Seriam férias de reencontro em julho com a filha numa casa alugada no meio do silêncio, praias de rio e mar, numa aldeia de mil habitantes. De repente, uma dor alucinante. “Vomitei, pensei em intoxicação alimentar. Fui a um hospital público a duas horas e meia dali, em Portimão, no Algarve”. Como a fila dava voltas na emergência por conta da Covid, a próxima parada foi um hospital particular, à 1h da madrugada. Fez tomografia computadorizada do abdômen. Injetaram um remédio para dor, deram antibiótico e a liberaram. Diagnóstico: gastroenterite.
Como continuava a urrar de dor, com febre, voltou com a filha para Lisboa. Foi ao consultório de um médico brasileiro que atende também na rede pública. Ele diagnosticou cálculo renal. “Deu uma batida do rim. Eu pulei. 'Viu? É pedra no rim, aposto' ”. No dia seguinte, já de cadeira de rodas pela dor, foi à CUF, o sonho de todo mundo. Tipo Copa Star, Sírio Libanês. O ultrassom renal não acusou nada. “Só olharam o rim. Não investigaram. Português pensa na caixinha”.
Sem evacuar e sem comer quase nada, barriga inchada como se estivesse grávida, começou a vomitar água. De ambulância dos bombeiros, foi para o Hospital Universitário São José, referência pública. O enfermeiro lhe deu uma pulseira verde, de casos não graves! Como gritava que ia morrer, uma residente se compadeceu e a mandou para o cirurgião. “Médicos não botam a mão em você até saber se está ou não com Covid. Fiz PCR na emergência, mas o resultado, negativo, levou seis horas! Uma sonda me tirou dois litros de suco gástrico. Mas só me operaram às 2h da manhã do dia seguinte”.
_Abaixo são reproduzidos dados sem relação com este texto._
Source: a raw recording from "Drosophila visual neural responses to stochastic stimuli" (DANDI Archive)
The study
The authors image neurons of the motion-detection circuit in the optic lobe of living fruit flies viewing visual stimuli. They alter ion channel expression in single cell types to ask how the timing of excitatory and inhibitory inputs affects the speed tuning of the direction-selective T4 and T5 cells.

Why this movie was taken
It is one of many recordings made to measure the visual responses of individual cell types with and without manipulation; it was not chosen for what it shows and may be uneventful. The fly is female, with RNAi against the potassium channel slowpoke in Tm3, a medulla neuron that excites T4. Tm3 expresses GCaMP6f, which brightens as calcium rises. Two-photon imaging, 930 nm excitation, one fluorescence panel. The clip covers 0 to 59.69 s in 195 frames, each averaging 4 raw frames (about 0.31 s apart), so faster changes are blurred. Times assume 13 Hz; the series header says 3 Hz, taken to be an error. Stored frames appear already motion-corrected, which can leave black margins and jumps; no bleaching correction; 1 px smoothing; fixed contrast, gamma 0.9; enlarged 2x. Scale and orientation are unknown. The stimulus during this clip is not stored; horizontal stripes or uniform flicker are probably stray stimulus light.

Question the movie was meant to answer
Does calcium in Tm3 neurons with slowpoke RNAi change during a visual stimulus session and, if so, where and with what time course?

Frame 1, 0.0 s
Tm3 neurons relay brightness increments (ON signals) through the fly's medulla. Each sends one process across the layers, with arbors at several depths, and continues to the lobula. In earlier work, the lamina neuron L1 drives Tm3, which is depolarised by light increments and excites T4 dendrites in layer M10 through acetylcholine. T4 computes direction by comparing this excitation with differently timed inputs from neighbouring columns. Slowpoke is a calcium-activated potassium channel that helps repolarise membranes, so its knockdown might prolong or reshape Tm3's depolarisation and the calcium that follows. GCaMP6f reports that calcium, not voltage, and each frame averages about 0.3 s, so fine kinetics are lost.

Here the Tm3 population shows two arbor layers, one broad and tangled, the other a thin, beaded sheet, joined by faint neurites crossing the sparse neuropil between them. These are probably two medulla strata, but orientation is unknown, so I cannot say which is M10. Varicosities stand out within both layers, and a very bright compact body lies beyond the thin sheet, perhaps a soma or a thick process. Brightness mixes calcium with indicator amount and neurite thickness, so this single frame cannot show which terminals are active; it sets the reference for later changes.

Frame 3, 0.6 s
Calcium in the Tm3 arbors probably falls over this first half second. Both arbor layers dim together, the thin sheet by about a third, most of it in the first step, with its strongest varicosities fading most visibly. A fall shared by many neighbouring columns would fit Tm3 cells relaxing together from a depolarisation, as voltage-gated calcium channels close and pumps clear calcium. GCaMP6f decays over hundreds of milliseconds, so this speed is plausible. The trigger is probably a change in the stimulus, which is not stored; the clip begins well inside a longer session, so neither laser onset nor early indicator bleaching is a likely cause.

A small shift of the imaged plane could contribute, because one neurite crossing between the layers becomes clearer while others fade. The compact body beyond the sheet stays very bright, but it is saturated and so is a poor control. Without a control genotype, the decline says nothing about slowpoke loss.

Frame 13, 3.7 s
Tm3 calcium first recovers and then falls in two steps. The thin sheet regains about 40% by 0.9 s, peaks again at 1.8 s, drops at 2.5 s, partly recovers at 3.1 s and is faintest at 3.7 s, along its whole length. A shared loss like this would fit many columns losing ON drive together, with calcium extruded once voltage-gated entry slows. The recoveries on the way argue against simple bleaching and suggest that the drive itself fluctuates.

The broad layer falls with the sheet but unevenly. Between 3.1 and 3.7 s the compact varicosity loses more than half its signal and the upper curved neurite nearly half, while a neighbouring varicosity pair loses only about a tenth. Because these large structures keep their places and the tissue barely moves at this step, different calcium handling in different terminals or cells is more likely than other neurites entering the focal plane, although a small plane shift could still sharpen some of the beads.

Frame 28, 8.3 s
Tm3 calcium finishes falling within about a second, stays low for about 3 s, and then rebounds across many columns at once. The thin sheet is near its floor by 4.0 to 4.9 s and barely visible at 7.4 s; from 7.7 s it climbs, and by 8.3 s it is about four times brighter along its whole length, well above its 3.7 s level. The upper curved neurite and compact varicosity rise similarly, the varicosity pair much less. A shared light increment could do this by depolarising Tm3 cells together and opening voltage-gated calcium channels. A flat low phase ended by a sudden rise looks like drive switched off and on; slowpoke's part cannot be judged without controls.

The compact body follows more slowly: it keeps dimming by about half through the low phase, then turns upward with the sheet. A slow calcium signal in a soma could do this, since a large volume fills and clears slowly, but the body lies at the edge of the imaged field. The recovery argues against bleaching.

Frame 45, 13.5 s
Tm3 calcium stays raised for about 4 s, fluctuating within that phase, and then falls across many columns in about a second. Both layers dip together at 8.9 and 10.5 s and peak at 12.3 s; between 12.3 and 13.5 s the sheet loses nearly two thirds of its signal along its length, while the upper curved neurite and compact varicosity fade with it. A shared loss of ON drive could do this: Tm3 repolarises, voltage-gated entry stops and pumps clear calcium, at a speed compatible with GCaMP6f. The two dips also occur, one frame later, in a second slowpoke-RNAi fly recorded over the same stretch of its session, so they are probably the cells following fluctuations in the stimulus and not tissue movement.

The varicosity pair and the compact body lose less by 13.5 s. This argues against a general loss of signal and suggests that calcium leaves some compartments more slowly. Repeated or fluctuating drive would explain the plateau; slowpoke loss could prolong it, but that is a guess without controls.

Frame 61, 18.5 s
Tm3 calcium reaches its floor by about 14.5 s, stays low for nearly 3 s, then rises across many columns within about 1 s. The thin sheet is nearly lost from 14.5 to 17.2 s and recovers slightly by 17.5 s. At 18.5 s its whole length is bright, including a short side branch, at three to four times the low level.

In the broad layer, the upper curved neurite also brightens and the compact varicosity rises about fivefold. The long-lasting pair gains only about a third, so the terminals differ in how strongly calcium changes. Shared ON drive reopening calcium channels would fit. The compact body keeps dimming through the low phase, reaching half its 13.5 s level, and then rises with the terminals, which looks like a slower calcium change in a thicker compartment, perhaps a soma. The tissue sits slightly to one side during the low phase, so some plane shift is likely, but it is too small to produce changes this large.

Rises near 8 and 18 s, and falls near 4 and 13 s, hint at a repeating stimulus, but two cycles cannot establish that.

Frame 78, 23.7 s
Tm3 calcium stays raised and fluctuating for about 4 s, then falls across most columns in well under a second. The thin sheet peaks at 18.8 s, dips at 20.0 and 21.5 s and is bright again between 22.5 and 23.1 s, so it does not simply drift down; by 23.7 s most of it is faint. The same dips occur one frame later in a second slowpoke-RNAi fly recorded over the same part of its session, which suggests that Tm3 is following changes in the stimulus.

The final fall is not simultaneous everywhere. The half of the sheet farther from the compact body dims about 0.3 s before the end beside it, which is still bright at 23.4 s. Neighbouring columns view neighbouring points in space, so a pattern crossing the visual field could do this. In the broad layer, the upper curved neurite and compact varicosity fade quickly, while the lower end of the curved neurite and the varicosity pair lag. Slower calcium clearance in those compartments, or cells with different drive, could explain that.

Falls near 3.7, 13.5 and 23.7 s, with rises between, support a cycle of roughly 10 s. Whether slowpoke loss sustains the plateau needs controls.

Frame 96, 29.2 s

“Não fizeram ressonância. Abriram minha barriga, dos seios à virilha, sem saber o que havia dentro. Em duas horas, me abriram, descobriram o apêndice já supurado e me grampearam, técnica em desuso no Brasil. Fiquei 12 dias na UTI”. Outro trauma. “Só 4 enfermeiros por turno para 32 leitos. Cama quebrada. Sem suporte para o soro. A comadre não era individual. Era uma enfermaria mista. Talvez por ser uma sociedade patriarcal, cada homem tinha sua arrastadeira (comadre). Mulher não, tinha que pedir e esperar”. Teve diarreia, mas não havia papel no banheiro. Teve flebite e, quando reclamava de dor pedindo para trocar a veia, ouvia um deboche. “’O que é que é, brazuca?’ ‘Gente, sou cidadã portuguesa’, eu respondia. Muito preconceito”.
Com seis quilos a menos, teve alta antes do tempo. “Acho que precisavam do leito. Minha ferida ainda estava purgando e eu tinha febre baixa. Não me receitaram antibiótico nem recomendaram cinta. Não me deram telemóvel (celular) de nenhum médico. Era início de agosto. Auge do verão. Médicos em férias. O único disponível se negava a examinar paciente pós-cirúrgico. Com febrão de quase 39, liguei em pânico para o hospital. Me receitaram paracetamol!”
Uma semana após a alta, em consulta marcada conforme o padrão, o cirurgião receitou antibiótico oral. “Com isso, você pode pegar um avião”. No Rio, ela volta aos poucos à vida, recuperando-se da terceira cirurgia, ainda com muitas limitações. Precisou reconstruir o umbigo, que depois de tantos cortes e intervenções estava na lateral direita do corpo. Teve de colocar uma tela porque não se conseguia unir mais os tecidos, após as infecções. Sempre foi saudável, forte, adepta de ioga, comida orgânica, meditação, bicicleta. Sempre nadou às 6h da manhã. Precisa esperar até retomar seu cotidiano.
Ah, você pode dizer, erros médicos acontecem, um caso não pode condenar a medicina de um país. Verdade. E por isso conversei com turistas ou moradores de Portugal. Escutei histórias horripilantes.
Enfermeiro em hospital servindo carne de porco para recém-operado de estômago.
Parafusos enferrujados em joelhos.
Médico que não conseguiu enxergar um tumor na tireoide olhando exames de imagem.